> _SOURCE RECORDS_

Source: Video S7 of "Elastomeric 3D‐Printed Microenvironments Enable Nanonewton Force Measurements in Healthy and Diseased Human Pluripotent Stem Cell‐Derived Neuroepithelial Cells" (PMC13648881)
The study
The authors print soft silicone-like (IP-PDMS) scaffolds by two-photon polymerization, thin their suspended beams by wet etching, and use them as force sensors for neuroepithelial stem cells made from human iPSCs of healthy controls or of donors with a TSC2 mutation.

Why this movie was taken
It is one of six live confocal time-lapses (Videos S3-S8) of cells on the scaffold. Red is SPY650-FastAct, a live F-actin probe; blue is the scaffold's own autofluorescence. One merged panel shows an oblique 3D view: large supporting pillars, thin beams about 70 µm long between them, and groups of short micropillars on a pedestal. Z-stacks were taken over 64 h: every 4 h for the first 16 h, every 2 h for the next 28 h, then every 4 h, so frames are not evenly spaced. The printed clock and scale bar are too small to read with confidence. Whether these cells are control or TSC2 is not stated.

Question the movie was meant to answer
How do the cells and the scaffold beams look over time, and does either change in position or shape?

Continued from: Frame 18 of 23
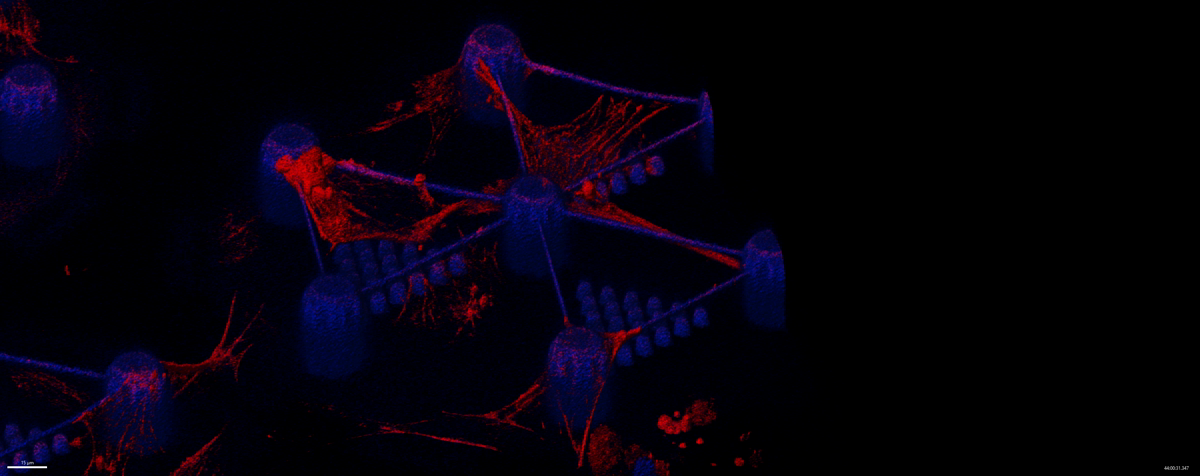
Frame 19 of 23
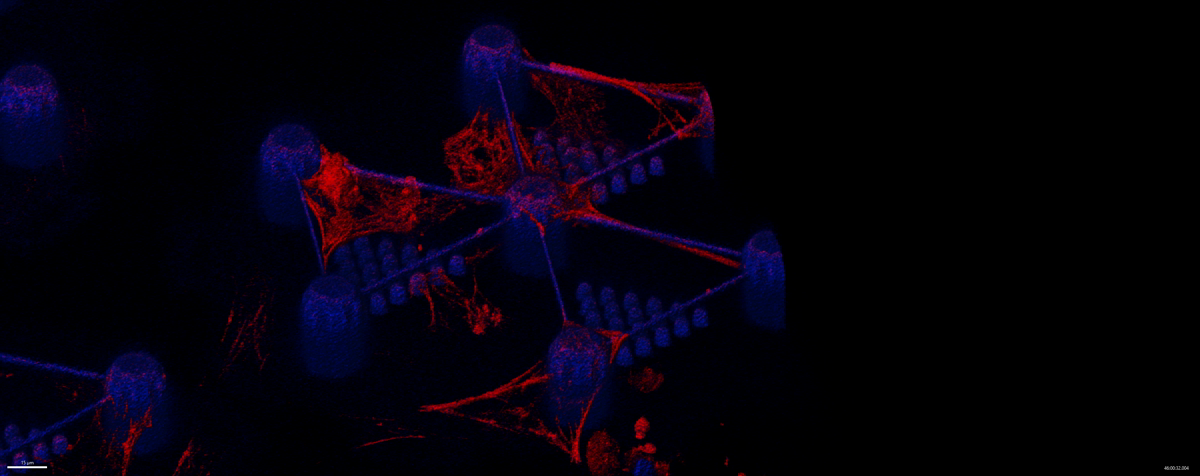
Within about two hours, the top pillar's cells have regained the upper beam and reached the next pillar along it. Actin now follows the beam and splits at its end into several cables with a concave rim, while the former sheet is reduced to sparse mesh and the micropillars show through. Tension has probably shifted to this new edge. The upper beam, bowed by about 1.5 µm at the last scan, is straight again, and its side beam has also recovered. Most of the bend was therefore reversible, which fits cell pull rather than permanent damage. The new cables do not bend the beam, probably because they run along it to the rigid pillars and no taut sheet now drags it sideways.

On the opposite flank, the tapered process is gone and an actin mesh with rounded openings sits against the side beam and central pillar, probably the same cells re-spreading, though new arrivals are possible.

The older sheet has reversed its last advance. It has lost its cable to the central pillar, filled its hollow with mesh and pulled a pointed tether further down the side beam, so reach is traded for anchorage.

The floor cell now sends two strands to the lower pillar, strengthening its attachment. The neighbouring pillar has lost its spread actin and branching process, so that spreading was transient.

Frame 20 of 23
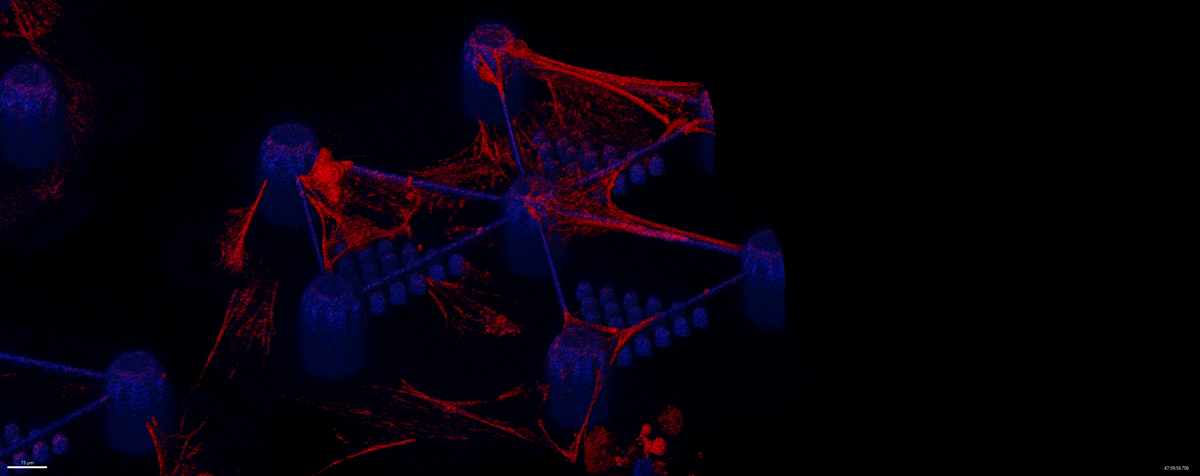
Over about two hours, the top pillar's cells have consolidated their hold rather than swapping it again. Several thick actin bundles now run from the pillar's cap to the next pillar, a new patch grips the top of the side beam, and sparse mesh has refilled the bay. The cables have probably been reinforced under sustained tension, although brighter imaging may add to their apparent thickness. The upper beam remains straight, so these cables probably pass their load to the rigid pillars at their ends rather than across the beam.

The bridge has broadened over the central cap and sends a concave cable to the micropillar-side beam above it, showing that hold on the cap is reversible, unless other cells have joined. Its own beam now bows about 0.4 µm toward this concave edge, the first measurable pull on it. The opposite flank's rounded mesh has opened into strands reaching toward the older sheet, and the side beam there bends 0.3 to 0.5 µm out toward these strands, so cells outside the bay are probably pulling; a true junction with the older sheet cannot be established.

The older sheet has hollowed around a dense body, while a new process descends its pillar's outer face, so its holdings are redistributed. The floor cell's upper strand now stops short of the lower pillar, which again makes that attachment look transient.

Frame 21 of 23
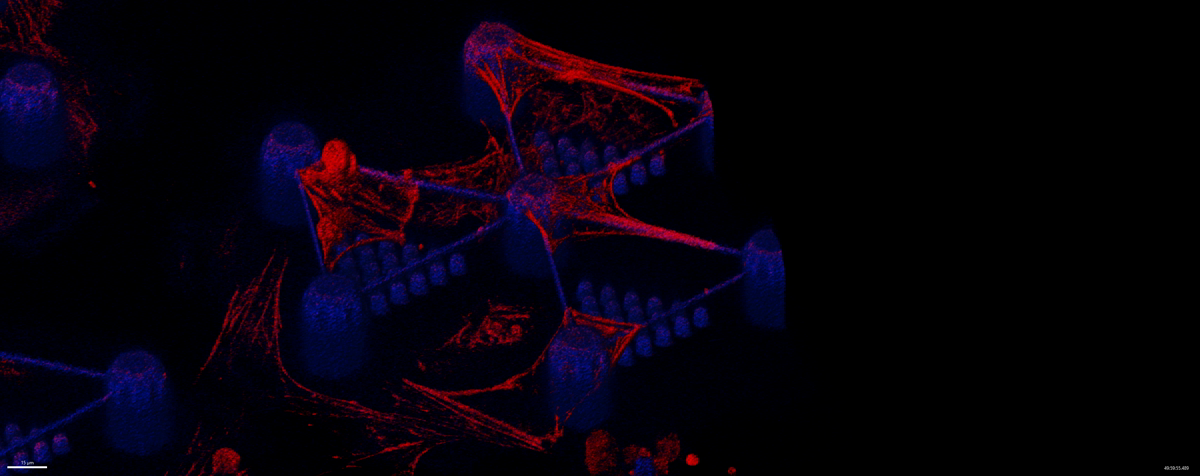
Over about two hours, the older sheet has rebuilt its suspended web while its dense body has rounded into a ball bulging above the upper beam beside the pillar cap. Mitotic rounding, local contraction or early death could each produce this; two-hour sampling may miss a division. Near-parallel actin strands now cross the former hollow, ending in concave rims held at both beams and by the micropillars, so the web looks tensioned, yet its beams bow by no more than about 0.3 µm. The process down its pillar's outer face is gone.

On the floor, cells form a longer, arched span of aligned actin, perhaps through contact between neighbours, and an upper strand again reaches the lower pillar. Another cell has released the micropillars and become a compact mesh, probably by contraction after losing adhesion.

The top pillar's main cables persist, supporting stable anchorage, and its side-beam patch has become a taut concave edge. The upper beam stays nearly straight, while the side beam is still drawn about 0.4 µm outward, toward the mesh on the opposite flank, which suggests that this mesh outpulls the sheet within the bay. The bridge has gathered into a thick bundle on its beam and gained a strand on the central pillar's lower beam; its own beam keeps a bow of about 0.3 µm.

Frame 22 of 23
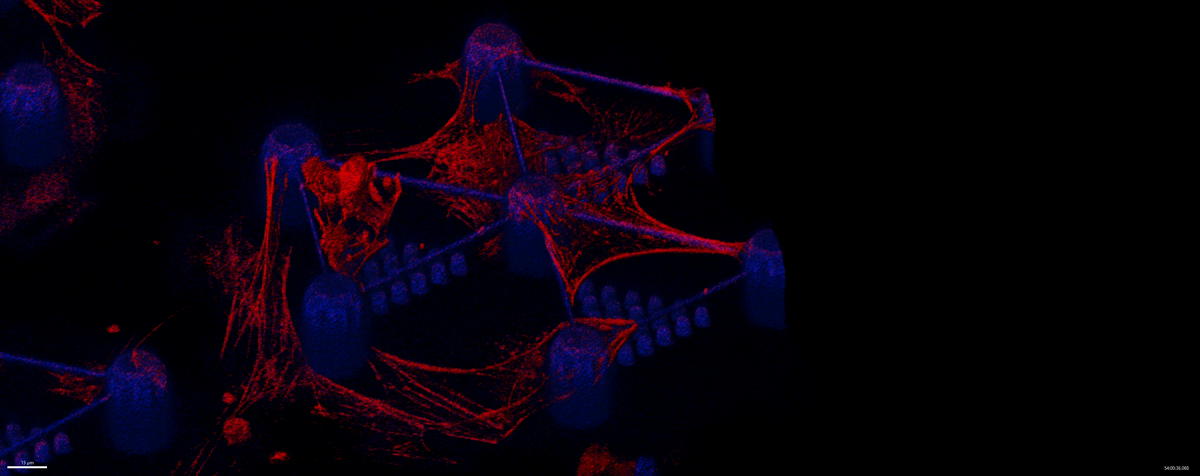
Over about four hours, the top pillar's cells have released the thick cables along the upper beam and shifted their hold to the opposite flank. A dense actin mesh now fills the space beside the side beam and central pillar, and its concave rim stretches toward the older sheet. This corrects my reading of those cables as stable anchorage. The cells probably pulled free and re-spread where protrusion found new footholds, though new arrivals could contribute. The upper beam was already nearly straight, so their release produces no recoil, and the side beam has returned to straight.

The older sheet's taut web has collapsed into lumpy, actin-rich masses with loose fragments and only a few struts. Contraction after adhesion loss or cell death fits better than simple mitotic rounding, but neither division nor death is confirmed.

Long bundles now descend that pillar's outer face to the floor cells, whose arched span curves round to the lower pillar, suggesting tension shared between levels. The bridge has widened into a sheet between beams on either side of its own, bordered by thick concave cables. From above, both outer beams bend toward it by about 0.5 to 0.6 µm while its own beam is almost straight, as expected if a contractile sheet pulls its edges together and loads its middle evenly. A small taut sheet at the lower pillar also bends the micropillar-side beam by about 0.5 µm near its hold.

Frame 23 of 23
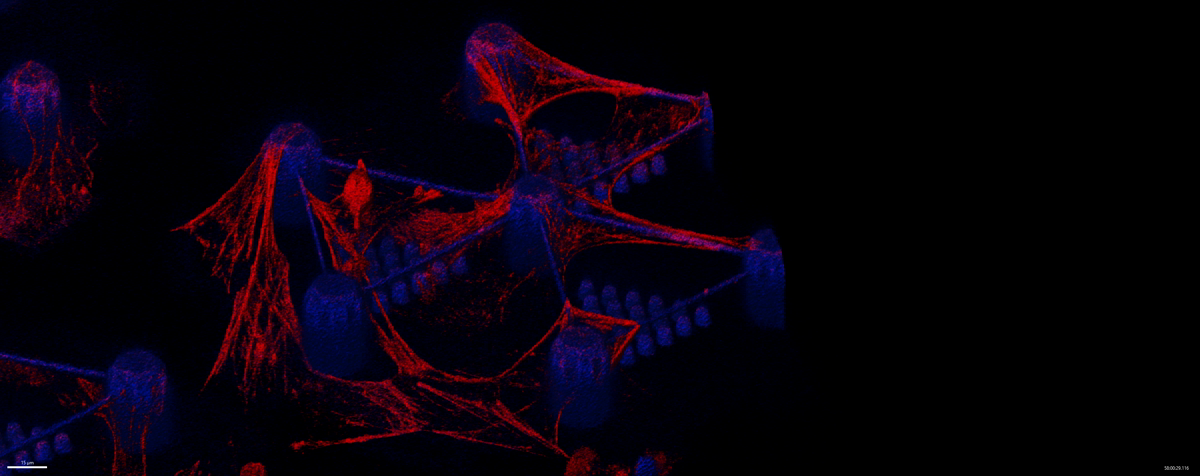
Over the final interval of about four hours, the older sheet's collapsed masses have resolved into taut struts from the side beam to the micropillars and a compact body with two opposing processes, still thinly tethered. This weakens wholesale cell death as the explanation for the collapse, though some cells could have been lost. More actin now fans from that pillar's cap down its outer face, so cells probably moved their traction there.

A new cable links the micropillar struts to the floor cells, whose arch still reaches the lower pillar, extending the tension path between levels.

The top pillar's cells have regained thick upper-beam cables with a concave rim and emptied the opposite flank. The upper beam bows again by about 0.7 µm and the side beam by about 0.5 µm, both toward the concave rim, so inward pull returns with this new edge. Mesh now lies along the micropillar-side beam at the central pillar, perhaps from the emptied flank. The bridge has released the lower beam, which has sprung back nearly straight, and narrowed to a wedge.

Across the movie, cells repeatedly re-anchor, and the soft beams bend toward them by up to about 1.5 µm and recover, while a beam that no sheet spans stays straight.

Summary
Human neuroepithelial stem cells hold themselves on the scaffold by balancing adhesion, actin-driven protrusion and probable actomyosin tension; adhesions and myosin are not labelled. SPY650-FastAct shows only scattered spots and patches at 0 h. By about 12 h, cells send an actin cable from a pillar, and by 22 h they form a suspended sheet between two beams, bowing the side beam by about 0.6 µm. From about 28 to 46 h, they repeatedly release and regain anchorage, often within one 2-h interval. Fans, struts and concave sheets come and go at several pillars, and a bridge reaches the central pillar at about 40 h. Bending peaks at 42 to 44 h, when the top pillar's upper beam bows about 1.5 µm, and it is straight by 46 h. At 54 h the older sheet has collapsed into lumpy masses. By 58 h it has resolved into struts and a compact body, while bundles link its pillar to floor cells and a long arch reaches the lower pillar. Probe loading and brightness changes may explain part of the apparent actin gain. Times follow the printed clock, which ends at 58 h.

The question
Yes, both change. Cells change shape and hold: compare the sparse start (frame 1), a tethered sheet (11), fans and struts (15), and cables linking scaffold to floor (23). Individual migration is unclear, because cells cannot be separated or followed reliably between samples. Pillars keep their layout apart from small offsets that resemble drift. Thin beams bend and recover. The older sheet's side beam bows about 0.6 µm (frames 6–9), relaxes (11), then bows 0.9 µm (15–16). The top pillar's upper beam bows in frames 16–18 and 23 and is straight in 19–22. Bends run toward attached cells, appear in the scaffold signal both obliquely and from above (Videos S8 and S4), and are absent from a beam no sheet spans, so cell pull is the likely cause. Two cautions remain: the upper beam stayed bowed at frame 18 with no visible hold, and attached cells sometimes bent nothing. Forces are not calibrated here, and any control–TSC2 difference is untested.

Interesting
1. Anchorage and bending are both reversible, and the same places are regained: the older side-beam hold (frames 11–12) and the upper-beam hold (18–19, 22–23). Sheets that fill a bay bend its beams most, whereas cables running along a beam between pillars leave it straight (19–21). The beams may therefore report sideways pull and miss tension carried along them. I am confident of the bending, less so of this rule. Faster imaging with labelled myosin and paxillin, plus a myosin inhibitor, would test it.

2. Cells on the floor and scaffold become joined by long actin tracts (frames 22–23), perhaps a shared tension network. The apparent connection is fairly clear; true junctions and force transmission are uncertain. Cadherin labelling, laser cutting of one cable and recoil measurements at both ends would test it.

3. The older sheet's rounded body (frame 11) later flattens, and after the late collapse a compact body with two opposing processes remains (23). Rounding may therefore be a reversible contractile state, or include unseen division; confidence is low, and these may be different cells. Live DNA and caspase reporters, imaged every few minutes, would separate contraction, mitosis and death.

> _INSTRUCTIONS FOR THE TASK_
Beginning at the top of the records above, transcribe each line exactly up to and including the line that holds "Continued from: Frame 18 of 23".

> _ANSWER TO THE EXERCISE_
Source: Video S7 of "Elastomeric 3D‐Printed Microenvironments Enable Nanonewton Force Measurements in Healthy and Diseased Human Pluripotent Stem Cell‐Derived Neuroepithelial Cells" (PMC13648881)
The study
The authors print soft silicone-like (IP-PDMS) scaffolds by two-photon polymerization, thin their suspended beams by wet etching, and use them as force sensors for neuroepithelial stem cells made from human iPSCs of healthy controls or of donors with a TSC2 mutation.

Why this movie was taken
It is one of six live confocal time-lapses (Videos S3-S8) of cells on the scaffold. Red is SPY650-FastAct, a live F-actin probe; blue is the scaffold's own autofluorescence. One merged panel shows an oblique 3D view: large supporting pillars, thin beams about 70 µm long between them, and groups of short micropillars on a pedestal. Z-stacks were taken over 64 h: every 4 h for the first 16 h, every 2 h for the next 28 h, then every 4 h, so frames are not evenly spaced. The printed clock and scale bar are too small to read with confidence. Whether these cells are control or TSC2 is not stated.

Question the movie was meant to answer
How do the cells and the scaffold beams look over time, and does either change in position or shape?

Continued from: Frame 18 of 23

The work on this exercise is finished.